Your goal:
Looking at the listing below, how many lines include "underwater"? Answer with the number only.

== Exercise inputs ==

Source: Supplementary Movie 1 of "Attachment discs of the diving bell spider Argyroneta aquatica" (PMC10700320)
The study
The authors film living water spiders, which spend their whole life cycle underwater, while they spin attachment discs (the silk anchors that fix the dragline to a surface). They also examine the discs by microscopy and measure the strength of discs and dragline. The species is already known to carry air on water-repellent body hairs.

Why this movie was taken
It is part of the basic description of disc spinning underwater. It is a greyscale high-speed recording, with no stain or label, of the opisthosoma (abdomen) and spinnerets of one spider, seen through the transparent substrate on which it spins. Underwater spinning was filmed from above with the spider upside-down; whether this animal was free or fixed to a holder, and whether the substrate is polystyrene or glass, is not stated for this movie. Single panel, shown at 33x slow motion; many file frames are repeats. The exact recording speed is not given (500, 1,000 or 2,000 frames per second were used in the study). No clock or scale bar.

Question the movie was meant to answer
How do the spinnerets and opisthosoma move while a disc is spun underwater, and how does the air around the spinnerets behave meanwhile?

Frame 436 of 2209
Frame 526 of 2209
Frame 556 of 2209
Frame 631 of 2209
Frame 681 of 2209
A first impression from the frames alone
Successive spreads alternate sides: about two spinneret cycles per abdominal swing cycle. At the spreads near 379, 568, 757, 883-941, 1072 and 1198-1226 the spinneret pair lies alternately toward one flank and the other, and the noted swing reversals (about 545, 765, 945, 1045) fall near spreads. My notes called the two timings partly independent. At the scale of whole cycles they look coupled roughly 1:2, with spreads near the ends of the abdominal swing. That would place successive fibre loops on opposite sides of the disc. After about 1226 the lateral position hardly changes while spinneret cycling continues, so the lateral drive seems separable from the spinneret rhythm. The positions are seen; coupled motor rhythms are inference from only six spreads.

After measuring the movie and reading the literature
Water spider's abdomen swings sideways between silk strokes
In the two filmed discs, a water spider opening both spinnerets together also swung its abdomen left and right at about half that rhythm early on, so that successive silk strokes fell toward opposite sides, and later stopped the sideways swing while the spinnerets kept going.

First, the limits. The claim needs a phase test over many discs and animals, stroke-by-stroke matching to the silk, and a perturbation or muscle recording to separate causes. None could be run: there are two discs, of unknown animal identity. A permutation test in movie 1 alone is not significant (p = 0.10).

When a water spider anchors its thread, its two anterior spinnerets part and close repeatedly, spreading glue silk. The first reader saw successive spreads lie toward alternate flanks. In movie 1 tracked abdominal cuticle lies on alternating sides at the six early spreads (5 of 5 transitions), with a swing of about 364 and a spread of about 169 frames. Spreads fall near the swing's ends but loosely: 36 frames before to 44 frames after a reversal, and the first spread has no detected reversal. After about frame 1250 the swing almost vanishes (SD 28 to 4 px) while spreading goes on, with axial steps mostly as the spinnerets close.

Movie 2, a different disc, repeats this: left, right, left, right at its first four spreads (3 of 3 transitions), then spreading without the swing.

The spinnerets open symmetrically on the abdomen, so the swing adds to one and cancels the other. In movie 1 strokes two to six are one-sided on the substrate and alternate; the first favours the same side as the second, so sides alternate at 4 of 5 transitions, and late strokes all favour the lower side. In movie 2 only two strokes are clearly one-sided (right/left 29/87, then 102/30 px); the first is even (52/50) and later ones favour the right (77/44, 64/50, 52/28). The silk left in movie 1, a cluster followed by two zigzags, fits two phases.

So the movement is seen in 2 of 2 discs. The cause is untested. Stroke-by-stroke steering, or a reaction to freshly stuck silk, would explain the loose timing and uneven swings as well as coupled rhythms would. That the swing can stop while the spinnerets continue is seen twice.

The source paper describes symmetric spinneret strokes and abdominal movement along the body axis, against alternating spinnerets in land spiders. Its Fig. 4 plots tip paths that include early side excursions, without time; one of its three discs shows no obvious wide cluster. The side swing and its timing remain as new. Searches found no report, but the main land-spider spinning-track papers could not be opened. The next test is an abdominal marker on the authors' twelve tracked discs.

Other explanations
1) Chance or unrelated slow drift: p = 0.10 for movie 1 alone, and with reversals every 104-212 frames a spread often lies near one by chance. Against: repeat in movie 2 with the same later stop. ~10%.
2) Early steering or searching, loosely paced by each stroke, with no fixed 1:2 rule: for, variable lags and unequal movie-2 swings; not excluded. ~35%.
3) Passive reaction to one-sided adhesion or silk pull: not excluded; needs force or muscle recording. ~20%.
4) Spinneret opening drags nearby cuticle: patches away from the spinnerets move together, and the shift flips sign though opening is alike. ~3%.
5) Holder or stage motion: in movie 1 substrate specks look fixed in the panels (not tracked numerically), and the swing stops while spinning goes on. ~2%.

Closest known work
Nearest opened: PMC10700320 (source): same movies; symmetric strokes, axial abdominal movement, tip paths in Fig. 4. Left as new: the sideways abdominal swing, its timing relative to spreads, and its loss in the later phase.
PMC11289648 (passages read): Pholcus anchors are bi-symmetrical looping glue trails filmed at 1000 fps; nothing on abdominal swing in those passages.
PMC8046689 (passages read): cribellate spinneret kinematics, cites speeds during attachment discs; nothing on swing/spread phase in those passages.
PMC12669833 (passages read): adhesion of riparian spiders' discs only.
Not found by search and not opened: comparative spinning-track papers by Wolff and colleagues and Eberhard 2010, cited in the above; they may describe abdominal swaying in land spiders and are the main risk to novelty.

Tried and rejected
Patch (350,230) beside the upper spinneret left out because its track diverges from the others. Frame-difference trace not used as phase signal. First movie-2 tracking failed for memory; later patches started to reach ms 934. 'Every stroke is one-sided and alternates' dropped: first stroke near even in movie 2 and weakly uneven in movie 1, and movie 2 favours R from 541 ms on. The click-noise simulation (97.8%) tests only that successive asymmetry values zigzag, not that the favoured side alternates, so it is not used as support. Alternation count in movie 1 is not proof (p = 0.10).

===
== Exercise inputs ==

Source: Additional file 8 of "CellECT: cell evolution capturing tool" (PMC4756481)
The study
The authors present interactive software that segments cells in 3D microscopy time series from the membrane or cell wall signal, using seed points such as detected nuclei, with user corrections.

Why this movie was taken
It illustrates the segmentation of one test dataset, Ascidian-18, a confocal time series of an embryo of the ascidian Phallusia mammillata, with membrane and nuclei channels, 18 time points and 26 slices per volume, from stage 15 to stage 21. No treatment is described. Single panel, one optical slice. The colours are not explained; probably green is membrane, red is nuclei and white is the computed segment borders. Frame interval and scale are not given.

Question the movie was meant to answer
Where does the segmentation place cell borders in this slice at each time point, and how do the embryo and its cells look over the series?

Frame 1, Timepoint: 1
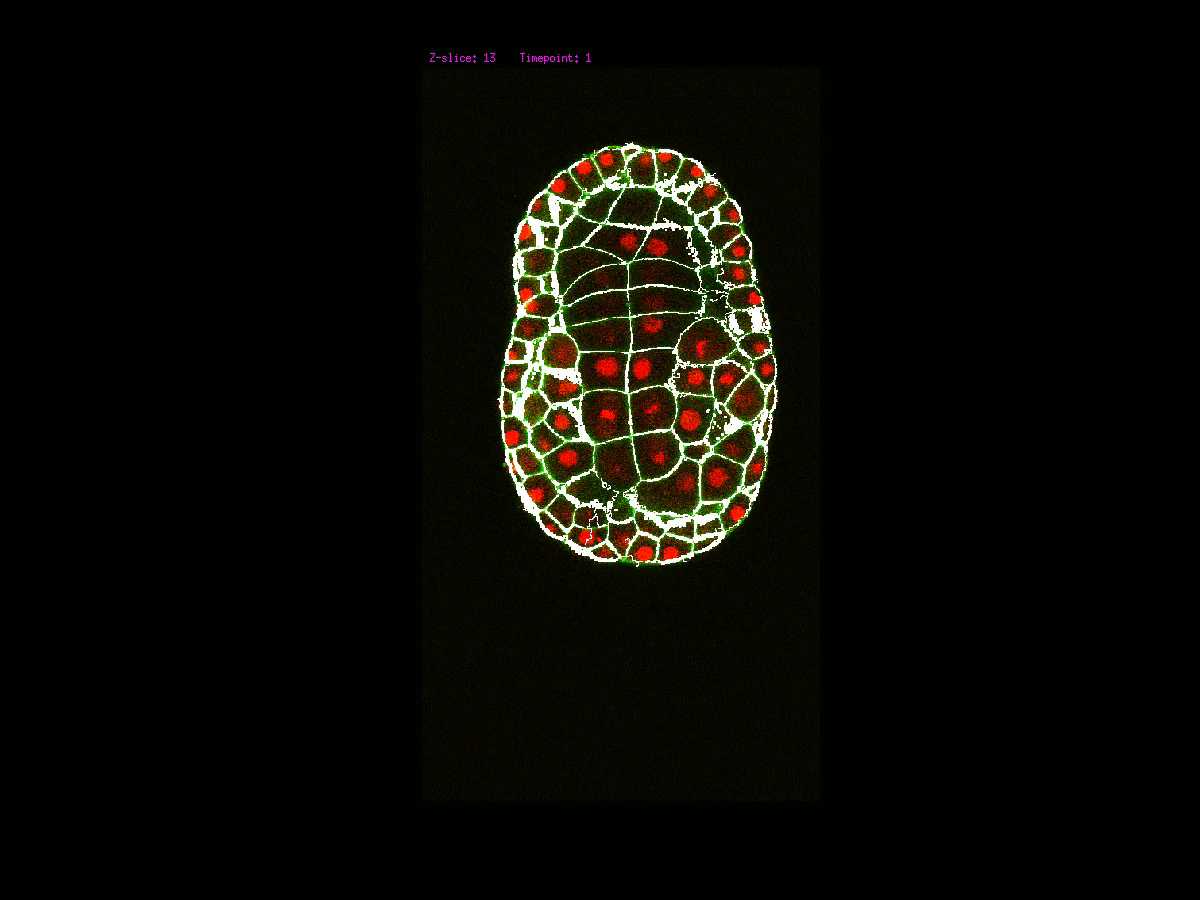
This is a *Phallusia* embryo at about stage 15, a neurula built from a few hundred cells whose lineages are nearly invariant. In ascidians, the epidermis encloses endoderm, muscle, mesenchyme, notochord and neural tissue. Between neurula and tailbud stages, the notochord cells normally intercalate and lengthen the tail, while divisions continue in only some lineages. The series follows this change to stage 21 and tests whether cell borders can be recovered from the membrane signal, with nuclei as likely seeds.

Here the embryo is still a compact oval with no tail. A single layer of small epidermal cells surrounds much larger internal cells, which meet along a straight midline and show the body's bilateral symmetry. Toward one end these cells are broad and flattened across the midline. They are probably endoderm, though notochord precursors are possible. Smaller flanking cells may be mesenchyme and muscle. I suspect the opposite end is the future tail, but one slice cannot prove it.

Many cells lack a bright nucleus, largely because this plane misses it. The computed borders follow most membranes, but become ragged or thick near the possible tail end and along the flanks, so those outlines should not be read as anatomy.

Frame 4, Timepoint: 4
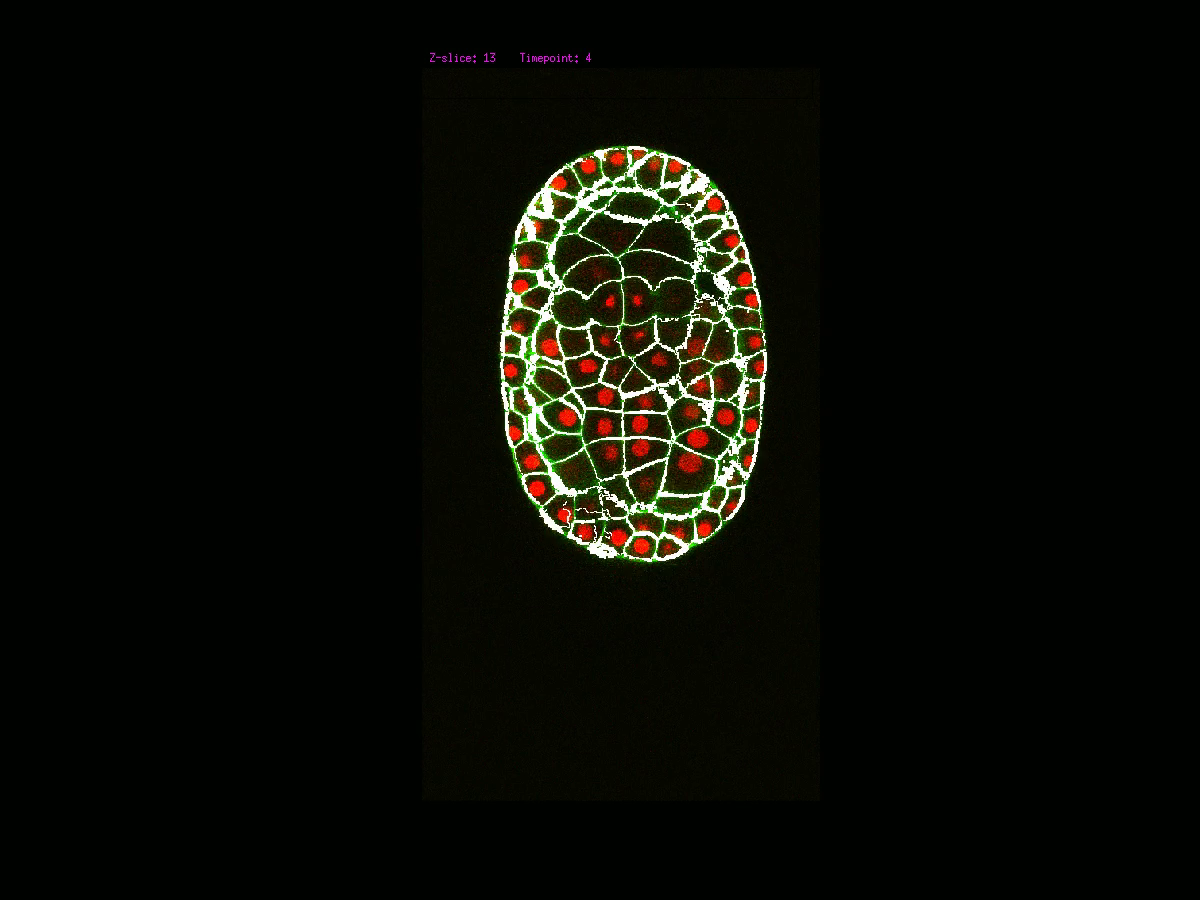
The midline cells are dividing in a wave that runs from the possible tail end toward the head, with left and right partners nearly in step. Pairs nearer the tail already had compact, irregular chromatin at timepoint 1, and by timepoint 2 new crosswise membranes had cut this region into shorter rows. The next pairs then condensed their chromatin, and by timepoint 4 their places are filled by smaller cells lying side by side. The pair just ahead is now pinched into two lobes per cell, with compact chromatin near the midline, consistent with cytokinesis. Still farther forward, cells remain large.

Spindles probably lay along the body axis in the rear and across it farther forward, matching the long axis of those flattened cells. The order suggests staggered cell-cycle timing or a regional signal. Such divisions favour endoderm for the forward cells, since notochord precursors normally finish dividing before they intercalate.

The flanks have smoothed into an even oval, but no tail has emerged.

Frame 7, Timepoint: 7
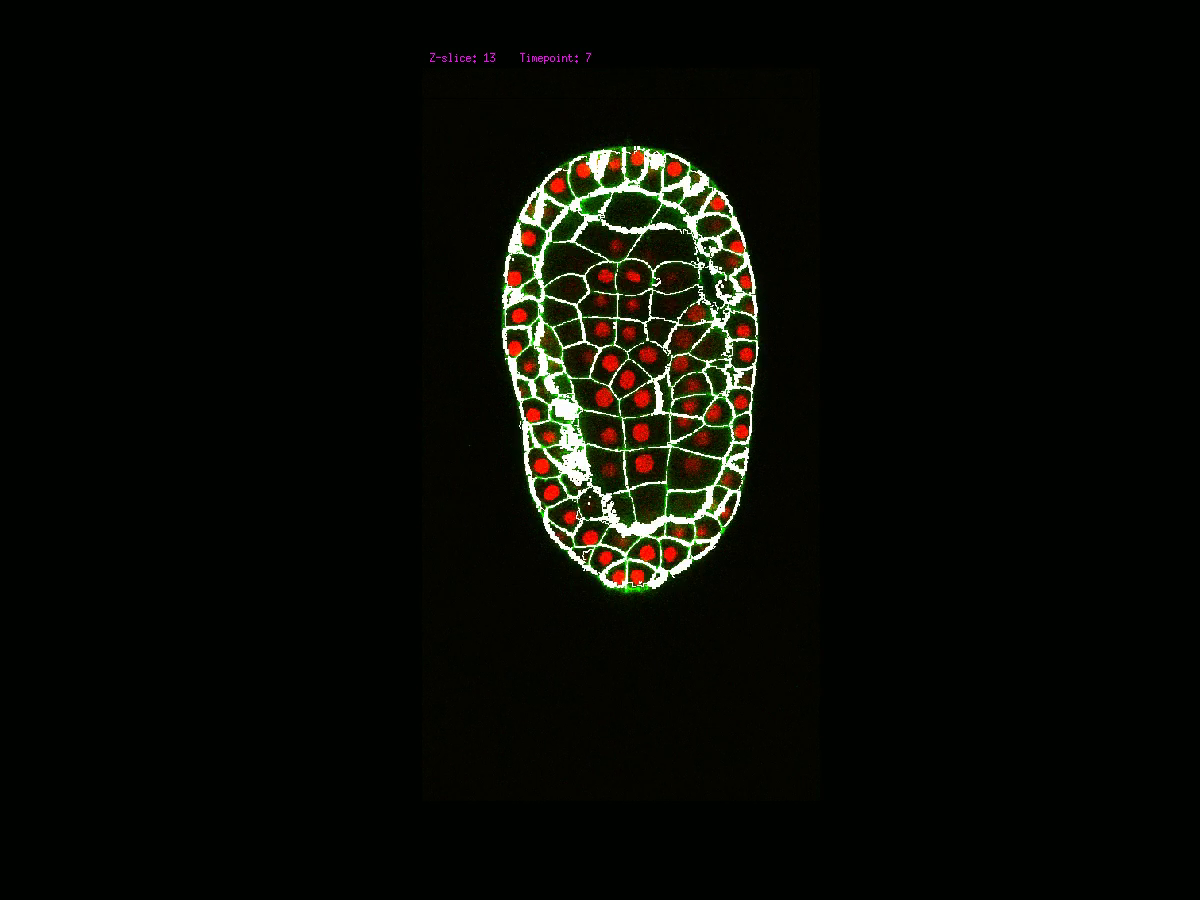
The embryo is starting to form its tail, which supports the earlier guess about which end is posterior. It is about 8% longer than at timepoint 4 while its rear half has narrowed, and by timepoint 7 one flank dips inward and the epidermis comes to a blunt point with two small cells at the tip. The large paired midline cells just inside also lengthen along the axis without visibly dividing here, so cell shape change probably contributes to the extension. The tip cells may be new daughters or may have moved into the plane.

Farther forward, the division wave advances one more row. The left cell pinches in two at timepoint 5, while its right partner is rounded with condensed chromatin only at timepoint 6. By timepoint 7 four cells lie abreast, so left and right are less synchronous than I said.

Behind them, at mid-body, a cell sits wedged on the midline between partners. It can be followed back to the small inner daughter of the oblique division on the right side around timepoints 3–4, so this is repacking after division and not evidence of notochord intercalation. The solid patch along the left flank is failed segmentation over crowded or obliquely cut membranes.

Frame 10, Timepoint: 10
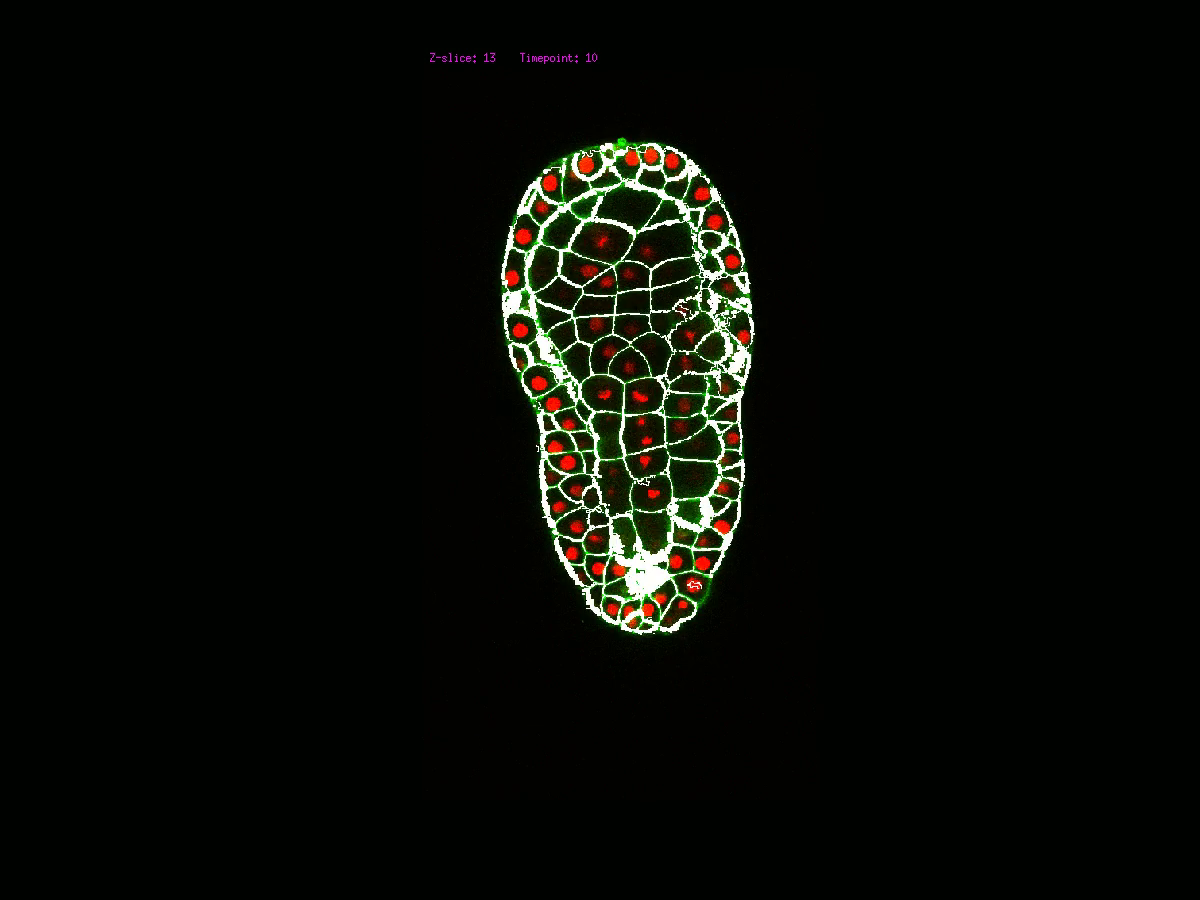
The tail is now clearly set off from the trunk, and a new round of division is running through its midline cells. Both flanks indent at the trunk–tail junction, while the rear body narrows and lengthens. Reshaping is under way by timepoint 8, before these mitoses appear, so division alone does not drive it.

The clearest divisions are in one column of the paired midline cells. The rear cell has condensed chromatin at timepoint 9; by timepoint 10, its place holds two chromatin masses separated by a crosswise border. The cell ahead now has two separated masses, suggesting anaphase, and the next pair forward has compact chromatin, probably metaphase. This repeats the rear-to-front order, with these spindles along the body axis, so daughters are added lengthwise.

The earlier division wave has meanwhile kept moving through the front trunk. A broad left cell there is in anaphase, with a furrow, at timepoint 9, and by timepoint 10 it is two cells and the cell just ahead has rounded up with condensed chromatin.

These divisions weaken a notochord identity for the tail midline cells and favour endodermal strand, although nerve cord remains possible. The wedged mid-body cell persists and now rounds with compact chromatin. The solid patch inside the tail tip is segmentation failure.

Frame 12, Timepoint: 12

===

Expected answer:
3